А дети – Саша, еще неразумная, и Маша, мне чуждая, – вторили адским смехом злорадствующему смеху их отца, когда он кончил читать свою чертовскую легенду, а мне хотелось рыдать. Стоило оставаться жить для такой работы! Дай Бог, чтобы не она была последняя; дай Бог смягчиться его сердцу!
7 декабря. Опять отчаяние в душе, страх, ужас потерять любимого человека! Помоги, Господи!.. У Льва Николаевича жар, с утра сегодня 39, пульс стал плох, силы слабеют… Что с ним, единственный доктор, который при нем, не понимает. Выписали тульского Дрейера и из Москвы Щуровского, ждем сегодня. Телеграфировали сыновьям, но никого еще нет.
Пока еще есть надежда и я не потеряла силы, опишу всё, как было. 4 декабря с утра было 19° мороза и северный ветер, потом стало 13°. Лев Николаевич встал как обычно, занимался, пил кофе. Я хотела послать телеграмму имениннице Варваре Ивановне Масловой и взошла спросить Л. Н., не нужно ли ему что в Козловке. Он сказал: «Я сам пойду». «Нет, это невозможно, сегодня страшно холодно, надо считаться с тем, что у тебя было воспаление в легких», – уговаривала я его. «Нет, я пойду», – настаивал он. «А я все-таки пошлю с кучером телеграмму, чтоб ты не счел нужным ради телеграммы дойти, если ты устанешь», – сказала я ему и вышла. Он мне вслед еще закричал, что пойдет на Козловку, но я кучера услала.

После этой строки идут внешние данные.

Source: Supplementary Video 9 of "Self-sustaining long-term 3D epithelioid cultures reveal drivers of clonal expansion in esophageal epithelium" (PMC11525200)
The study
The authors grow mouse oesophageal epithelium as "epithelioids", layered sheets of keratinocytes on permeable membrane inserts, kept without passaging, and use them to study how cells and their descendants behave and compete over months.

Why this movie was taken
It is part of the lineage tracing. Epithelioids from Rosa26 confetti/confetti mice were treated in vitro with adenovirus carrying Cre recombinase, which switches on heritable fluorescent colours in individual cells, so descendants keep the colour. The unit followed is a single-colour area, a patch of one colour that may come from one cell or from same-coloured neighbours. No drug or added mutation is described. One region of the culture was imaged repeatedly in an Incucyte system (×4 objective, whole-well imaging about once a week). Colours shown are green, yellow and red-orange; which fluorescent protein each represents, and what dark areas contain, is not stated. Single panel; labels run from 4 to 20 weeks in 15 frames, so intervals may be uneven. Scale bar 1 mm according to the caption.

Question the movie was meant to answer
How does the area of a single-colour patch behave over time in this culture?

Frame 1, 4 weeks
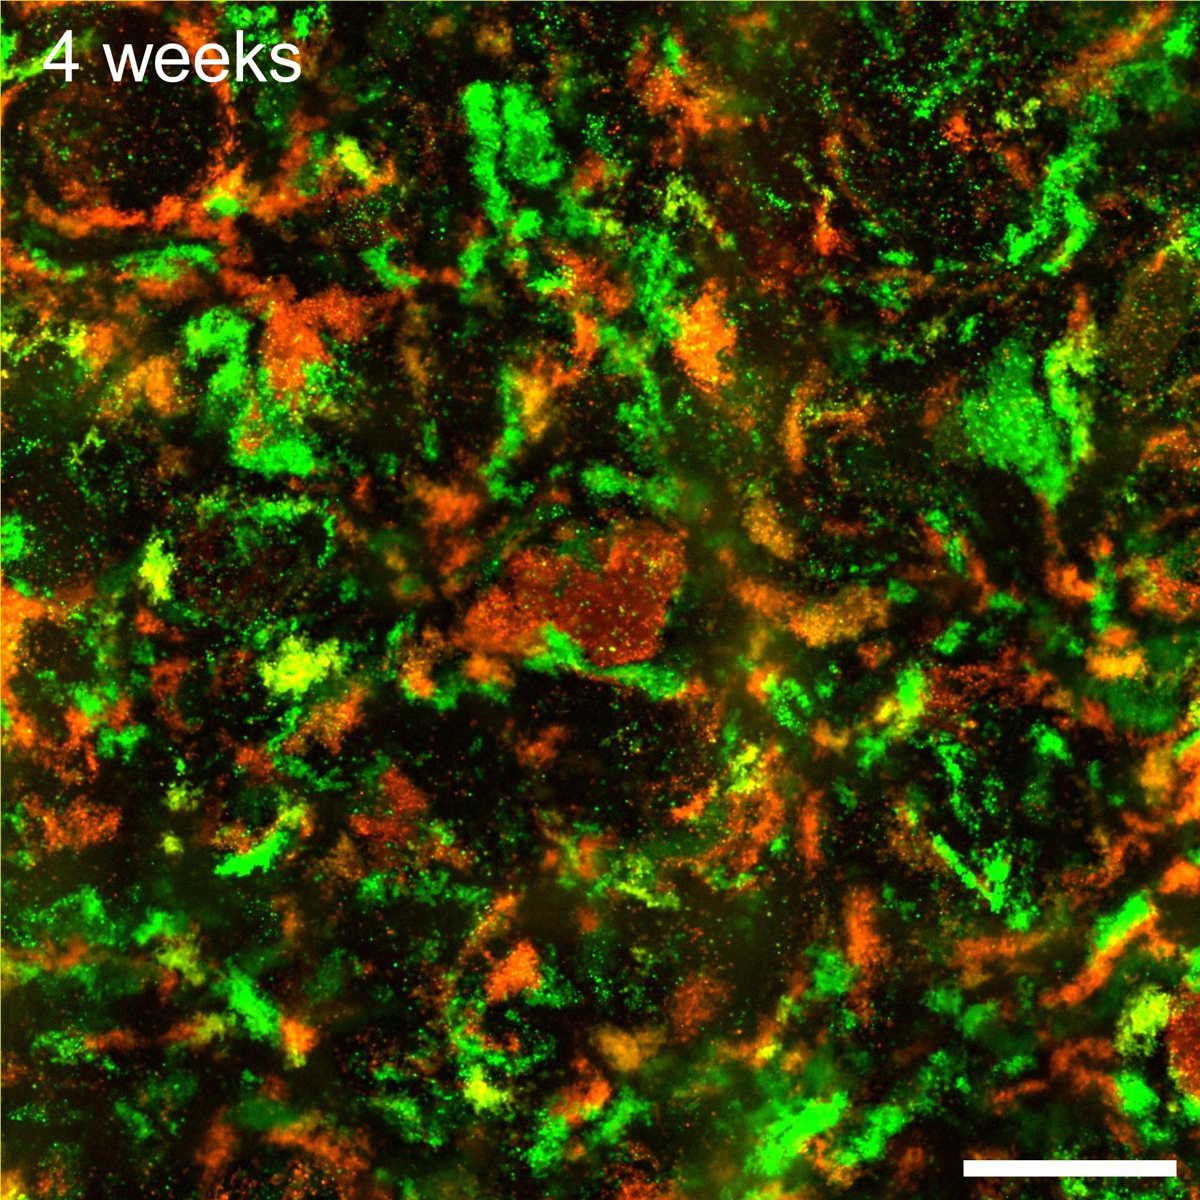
This is a living sheet of mouse oesophageal keratinocytes. In this tissue, proliferating cells in the basal layer either divide again or differentiate, move up through the suprabasal layers and are shed. Each lost basal cell makes room for a neighbour's division, so in a full sheet a family of cells grows as others shrink or vanish. Transient Cre recombined the confetti alleles, and because that is a DNA change, every descendant inherits its parent's label. Homozygous confetti cells can carry two fluorescent proteins [PMC8858928], which could account for some intermediate hues. The experiment asks whether single-label patches hold their area, expand or disappear when no mutation or drug has been added.

At 4 weeks the sheet is a fine mosaic. Most patches are irregular, ragged and a few hundred micrometres across, interlocking with differently labelled neighbours; one compact patch near the centre is about 1.1 mm long and 0.5 mm² in area. Between them lie many isolated labelled specks, probably single cells or tiny groups, some perhaps differentiated cells lying over other patches. Two dark areas stand out because they are round and ringed by labelled strips: one about 1 mm across at the upper left, the other about 0.7 mm across beside the central patch. They may hold cells that are unlabelled, dim or carrying a label not displayed, and need not be gaps. Same-label neighbours can merge, so a large patch is not necessarily one clone, and a single time point cannot show which are growing.

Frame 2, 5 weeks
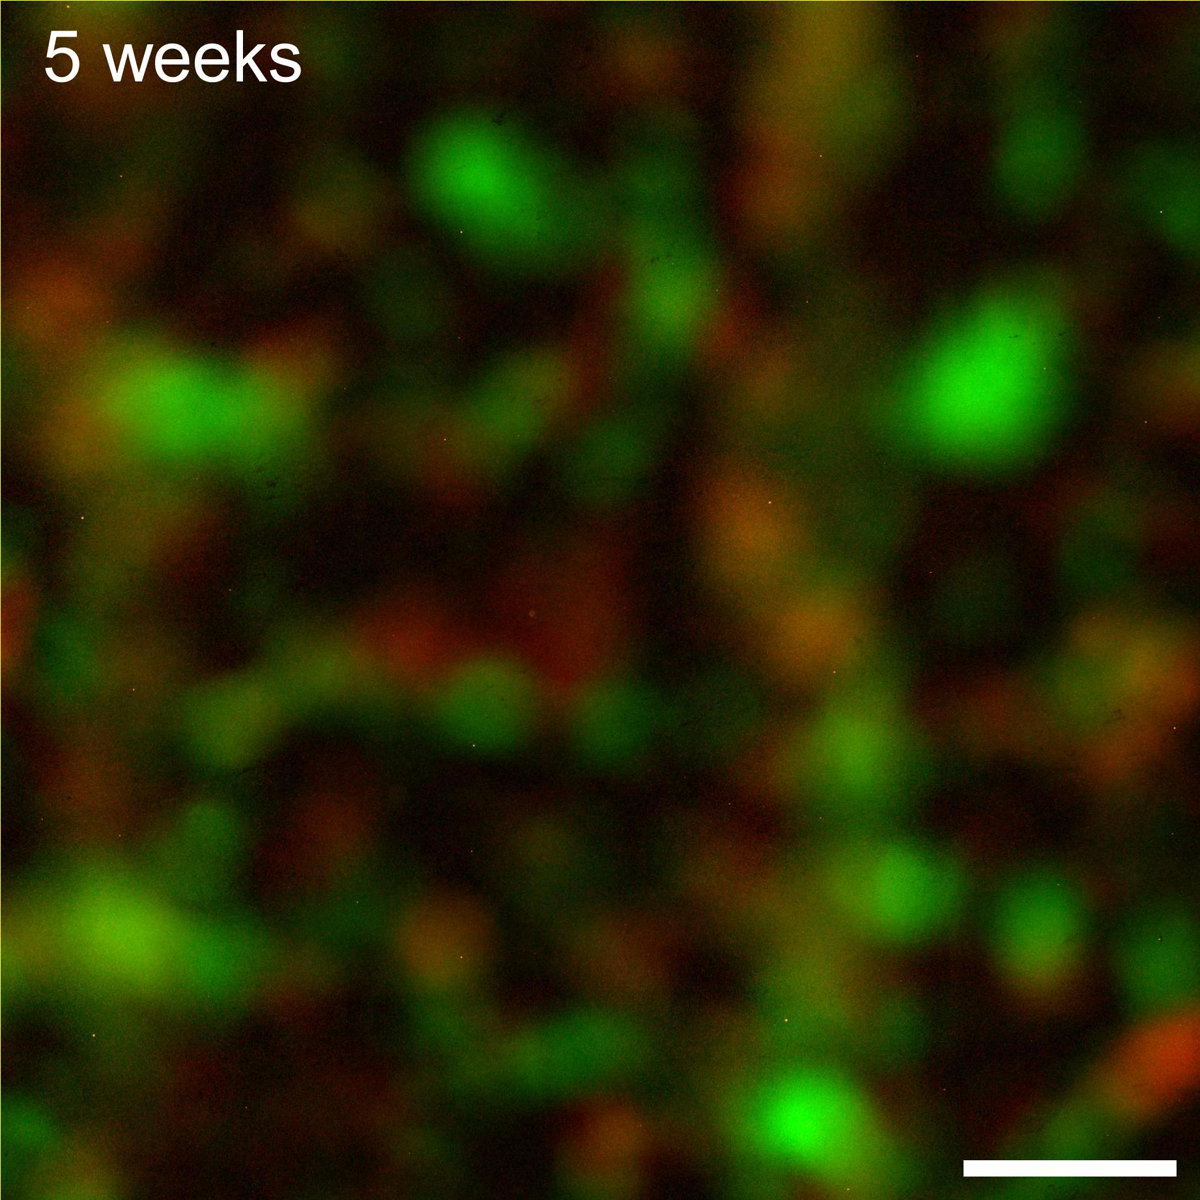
The sheet's broad mosaic appears to persist through this week, suggesting that labelled keratinocytes and their descendants stayed close together rather than dispersing. The millimetre-scale central patch is still recognisable, with differently labelled neighbours along its lower edge, and several of the strongest patches above it, to its left and to its right keep roughly the same relative positions. In adult mouse oesophagus in vivo, basal cells divide about twice a week; if the culture turns over at anything like that pace, many cells have been replaced while the large patches held their place. Cohesion between keratinocytes and local replacement of lost cells would probably produce this.

The 5-week image is badly out of focus, so the rounded, merged outlines and missing single-cell specks cannot be read as patch growth, fusion, shedding or loss of label. Whether any patch gained or lost area this week remains open.

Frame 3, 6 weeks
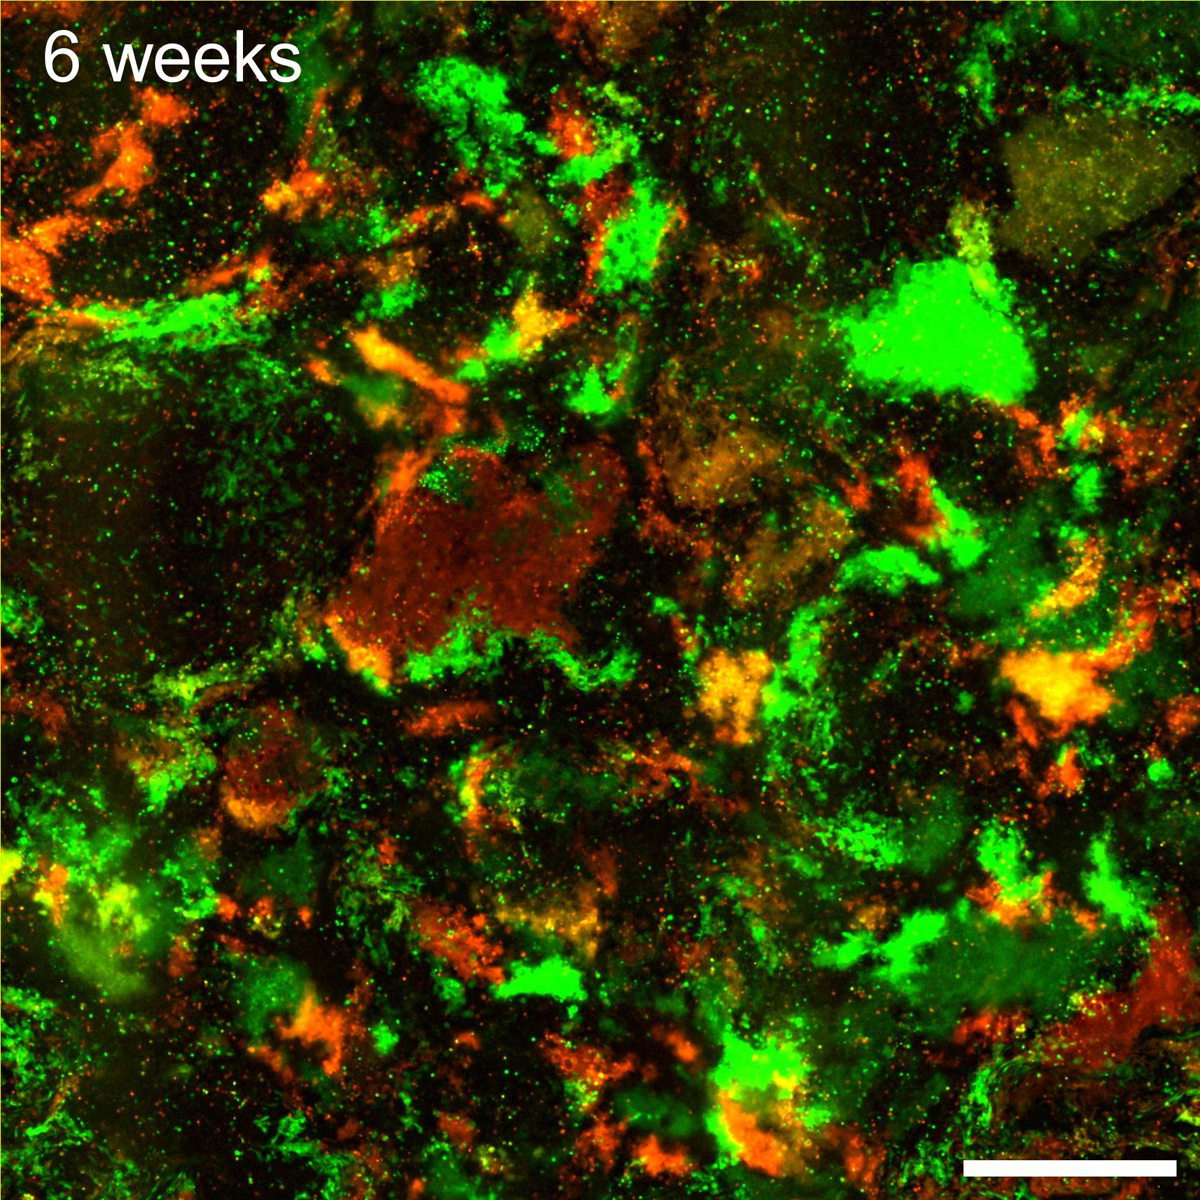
Some keratinocyte families and some dark areas are already expanding at 6 weeks while the mosaic between them is pushed aside. The central patch is still compact, but its area has gone from about 0.5 mm² at 4 weeks to about 1.0 mm², with differently labelled cells still along its lower edge. Beside it, the small round dark area has widened from about 0.7 to 1.5 mm; it is now nearly free of labelled patches, and strips of labelled cells follow its rim. The whole field has shifted, but not as one piece: the strong patch toward the upper right and the central patch have moved apart by several hundred micrometres, so the sheet between them changed as well as its framing. With focus recovered, the ragged, interlocking borders return, so the smooth outlines at 5 weeks were blur.

Patch interiors look largely continuous, as expected if daughters stay beside their parents and fill nearby vacancies. Isolated, roughly cell-sized specks of other labels lie across even the densest patches. They are probably differentiated cells above the basal layer or shed cells on top, although small basal intruders cannot be excluded.

Division, spreading or merger with similarly labelled neighbours could each enlarge the central patch. The dark area could be growing by division of undisplayed cells or by local thinning, and the frames do not separate these.

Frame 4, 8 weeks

К завтраку Льва Николаевича я пришла с ним посидеть. Подали овсянку и манную молочную кашку, а он спросил сырники от нашего завтрака и ел их вместо манной каши. Я заметила, что при питье Карлсбада, который он пьет уже недели четыре, сырники тяжело, но он не послушался. После завтрака ушел один гулять, прося выехать на шоссе. Я и думала, что он сделает свою обычную прогулку. Но он молча пошел на Козловку, оттуда своротил в Засеку – всего верст 6 – и вышел на шоссе, надел ледяную шубу сверх своего полушубка и поехал, разгоряченный и усталый, домой, при северном ветре и 15° мороза.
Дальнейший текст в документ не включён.